The comment that wasn't free


January 12, 2011

An article attacking our paper on bogus students appeared in the Guardian on 9/01/11. The response below was offered to the paper but they declined to publish.

Bogus foreign students, and indeed bogus colleges in Britain, are a serious problem - not withstanding the IPPR attempts to quibble with our description of some of the costs. Bogus colleges damage the reputation of British higher education - its key selling point. And bogus students cost the tax payer hundreds of millions of pounds a year.

To take the quibbles first. The IPPR suggested that the data are uncertain, that we exaggerated the numbers and that we relied on the lump of Labour fallacy. In dealing with illegal behaviour it is surely obvious that the data will be weak - that is why we presented our results as a broad range from just over £300 million to just under £500 million a year.
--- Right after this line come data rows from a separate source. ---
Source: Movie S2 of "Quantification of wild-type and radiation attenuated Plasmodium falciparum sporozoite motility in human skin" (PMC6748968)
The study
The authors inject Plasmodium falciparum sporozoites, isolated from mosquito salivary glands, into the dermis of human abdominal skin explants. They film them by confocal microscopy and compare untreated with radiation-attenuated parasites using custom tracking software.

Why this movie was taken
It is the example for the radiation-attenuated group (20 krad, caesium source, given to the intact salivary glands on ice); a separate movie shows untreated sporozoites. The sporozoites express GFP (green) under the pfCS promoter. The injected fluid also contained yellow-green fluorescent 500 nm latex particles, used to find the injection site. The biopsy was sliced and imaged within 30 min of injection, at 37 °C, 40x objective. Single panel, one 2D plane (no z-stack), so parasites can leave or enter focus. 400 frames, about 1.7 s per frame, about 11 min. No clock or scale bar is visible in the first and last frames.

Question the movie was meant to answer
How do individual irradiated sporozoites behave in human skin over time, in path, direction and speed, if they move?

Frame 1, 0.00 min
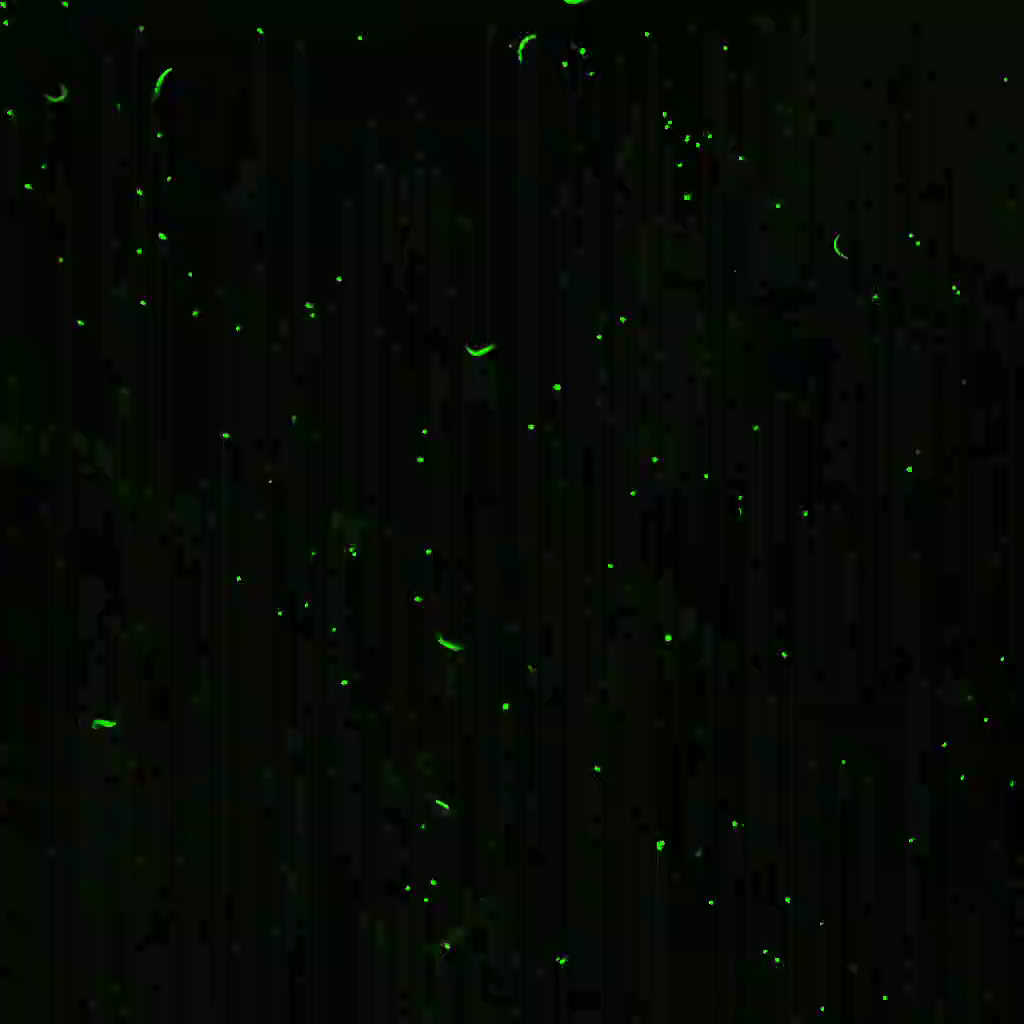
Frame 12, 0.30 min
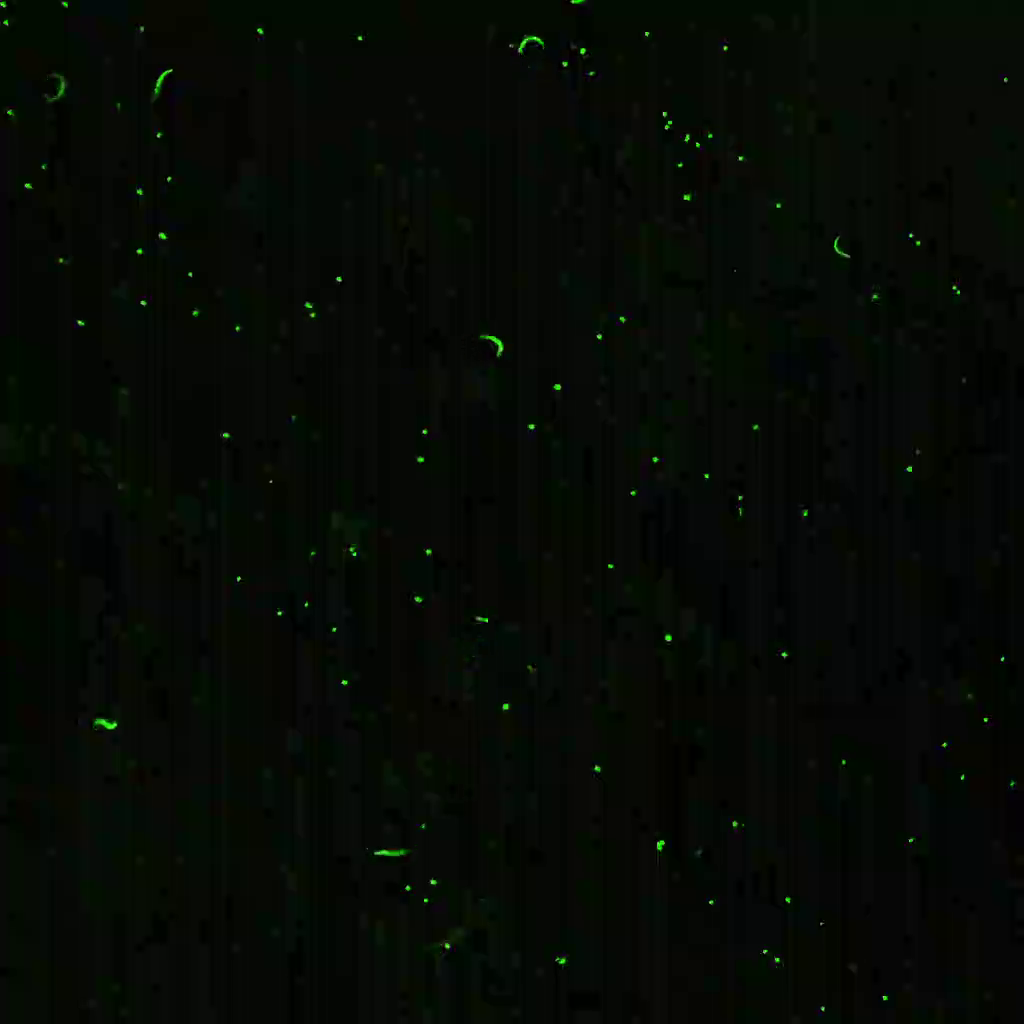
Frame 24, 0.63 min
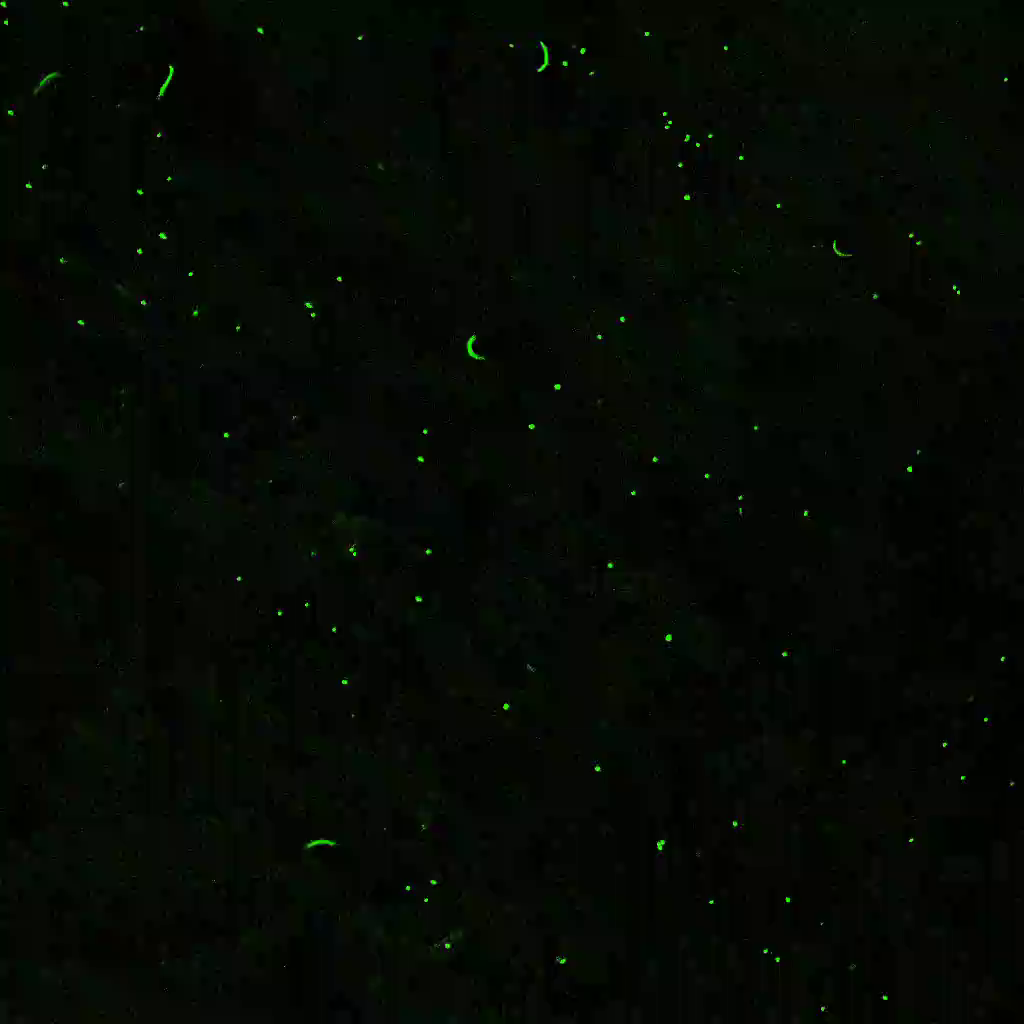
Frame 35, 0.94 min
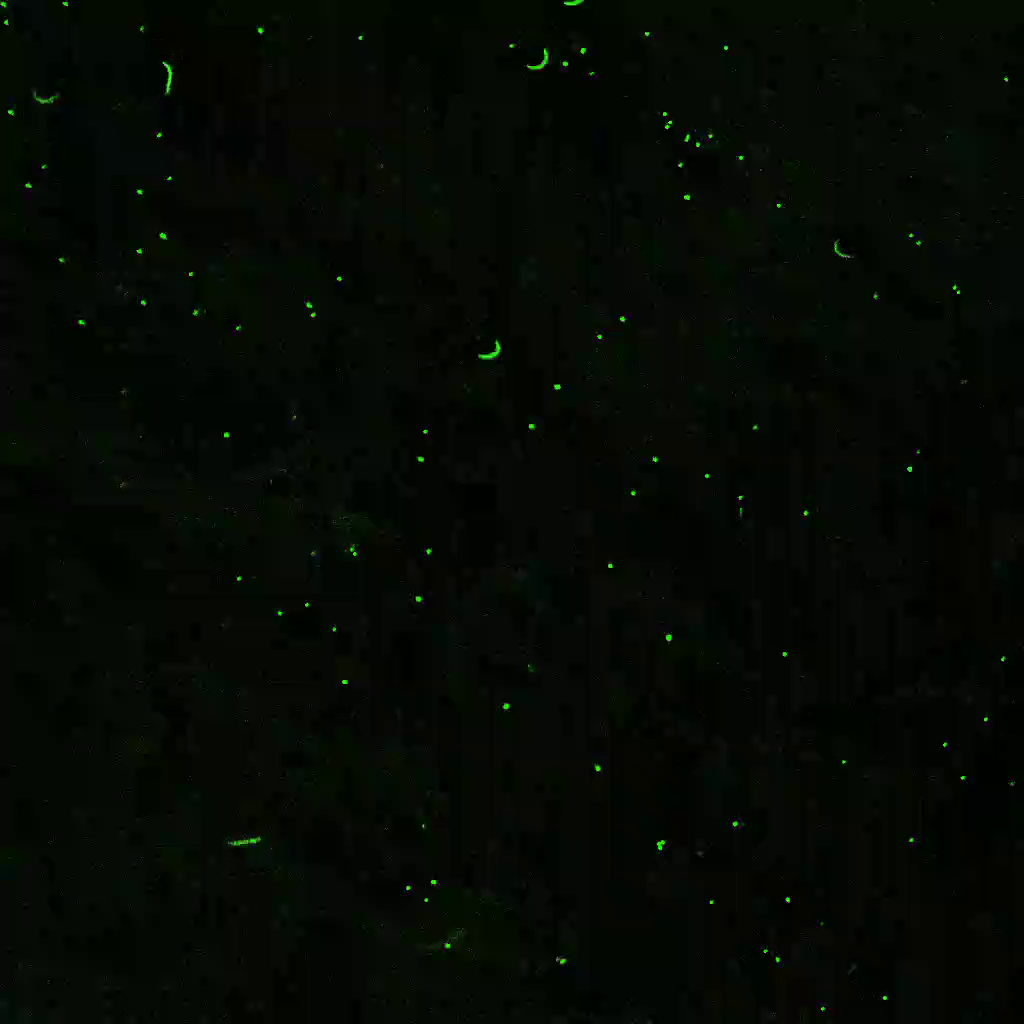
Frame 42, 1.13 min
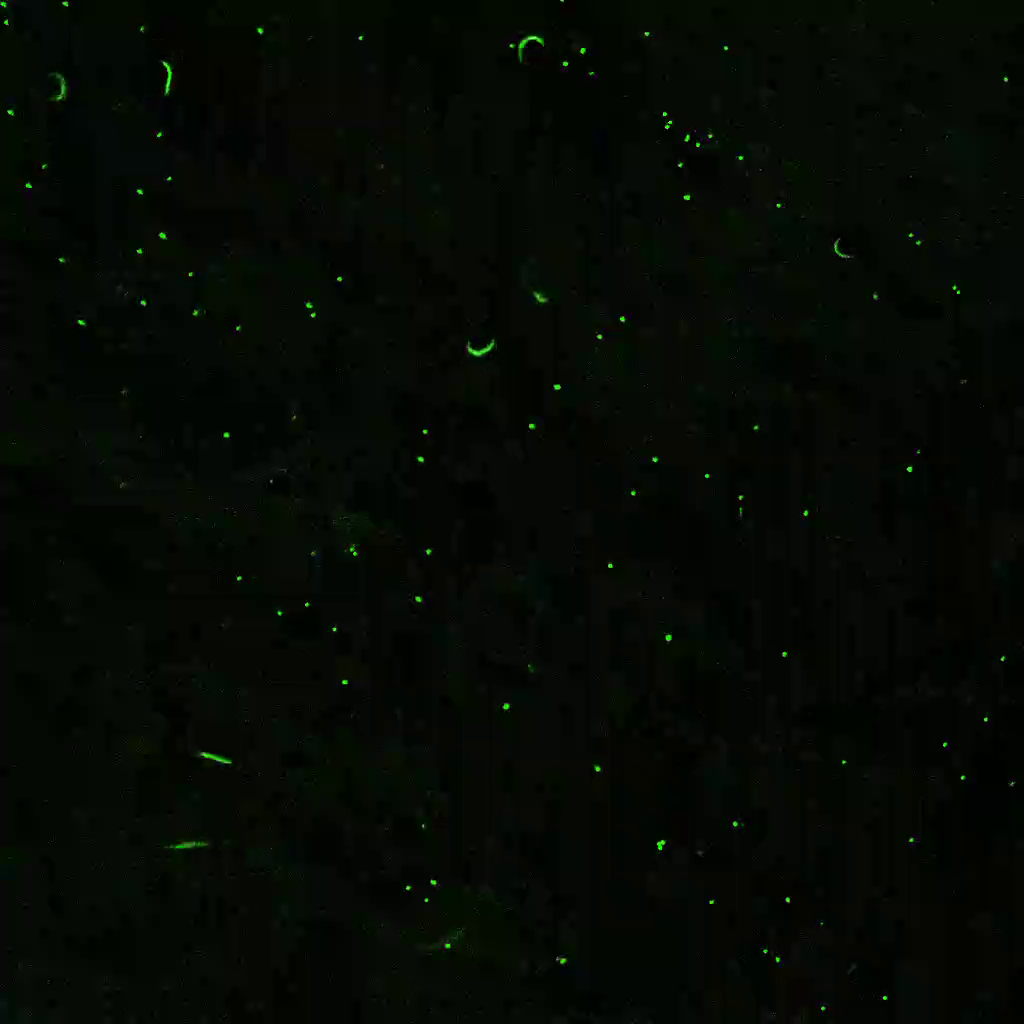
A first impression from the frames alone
The central orbit looks elliptical, and the parasite's apparent bend depends on where it is on the loop. Seen: in the close-ups the crescent is usually long and shallow at the top and bottom of its loop (0.00, 2.18, 4.41, 4.71, 9.10 min) and short and tightly hooked at the sides (3.45, 4.03, 5.95, 7.53 min). The area it sweeps looks wider than tall, by very roughly 1.4 to 1. At 8.16 min it is tight at the top, so the rule is not perfect. Inference: a circular orbit tilted out of the focal plane would give this pattern by foreshortening. So would a truly oval path around or inside an elongated matrix gap, with the body bending at the ends. If tilted, the true path is longer than it appears, which would explain part of its low apparent speed.

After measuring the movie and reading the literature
Circling malaria parasites bend along oval tracks
Three of three malaria parasites that kept circling in one movie of human skin follow oval loops and bend more at the loop's ends than along its sides in almost every lap, which a circle merely seen at an angle does not explain well.

A malaria sporozoite is a curved cell that often glides in circles on glass. The question was whether the central circler's oval outline is real, and whether it is only a circle seen at an angle.

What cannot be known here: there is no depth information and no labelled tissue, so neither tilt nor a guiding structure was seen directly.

Secondly, our paper specifically states that the number of jobs in an economy is not fixed but at times of high unemployment illegal immigrants, by working illegally take jobs that otherwise might well be available for a British worker who remains unemployed.

The broader position is that we are admitting nearly half a million students, student visitors and their dependants to Britain every year. The previous system of interviewing has effectively been abolished and there are still no checks on foreigners departing the UK.

In our view, the new "Tier 4" system is fundamentally unsound as a means of ensuring that only genuine students are admitted to the UK. The key question is whether the applicant intends to return home. However, there is now very little effort made to ascertain this. Whatever the limitations of interviews, they were a significant deterrent to bogus applicants. The Immigration Officer was able to assess the standard of English as well as the coherence and plausibility of the applicant. Now there is little to be lost in submitting a speculative application. It is surely significant that, in the year after the introduction of the new scheme, applications from India increased by 80%, from Bangladesh by over 300% and from Nepal by over 1,000%.

The new system is promoted as being "transparent and logical". In reality, the transparency is an aid to fraud and the logic has been stood on its head. Now, instead of the applicant having to satisfy the Immigration Officer that they intend to return home, the Immigration Officer has to have “evidence” on which to base a refusal.

The new system depends on the issue of a "Certificate of Acceptance for Study (CAS)" which is issued by the educational institution in Britain. In the nature of things, the admissions tutor will have very limited knowledge of either the candidates or the conditions in the country of origin. What he will know is that the college has a clear financial interest in granting the certificate. In the country itself, many colleges employ "agents" to help fill in the forms; they too have a financial interest in a visa being granted. Thereafter, it is box ticking. The applicant provides a photograph, fingerprints, a forty-two page application form, and copies of certificates and bank statements. The bundle is then sent off to an immigration section, sometimes in a different country, to be checked over and for the visa to be issued.

That is effectively it. On arrival at a UK airport, the Immigration Officer has very limited powers but the sheer number of students arriving makes it impractical to intervene in all but a few cases. It is notable that when the Prime Minister and Home Secretary visited Heathrow recently, immigration officers pointed to weaknesses in this student system as their main concern.

Genuine students do not, of course, add to net migration since, unless they marry a UK citizen or obtain a work permit, they return home at the end of their course. By contrast, bogus students do stay on and thereby add to net migration.

It is surely obvious, therefore, that any serious attempt to reduce net immigration, must address this huge gap in our immigration system. For a start, it is absurd to apply a complex box ticking arrangement to countries of origin where there is little or no risk of overstaying - such as the United States and Japan. Equally, in countries from which students are very likely to overstay we need to re-introduce into the system an element of human judgement - otherwise known as common sense. That means restoring the possibility of interviews and returning to immigration officers in overseas posts the discretion to refuse applications which they judge to be bogus. None of this should be controversial but expect vocal special pleading from interest groups who benefit financially from the present sorry state of affairs.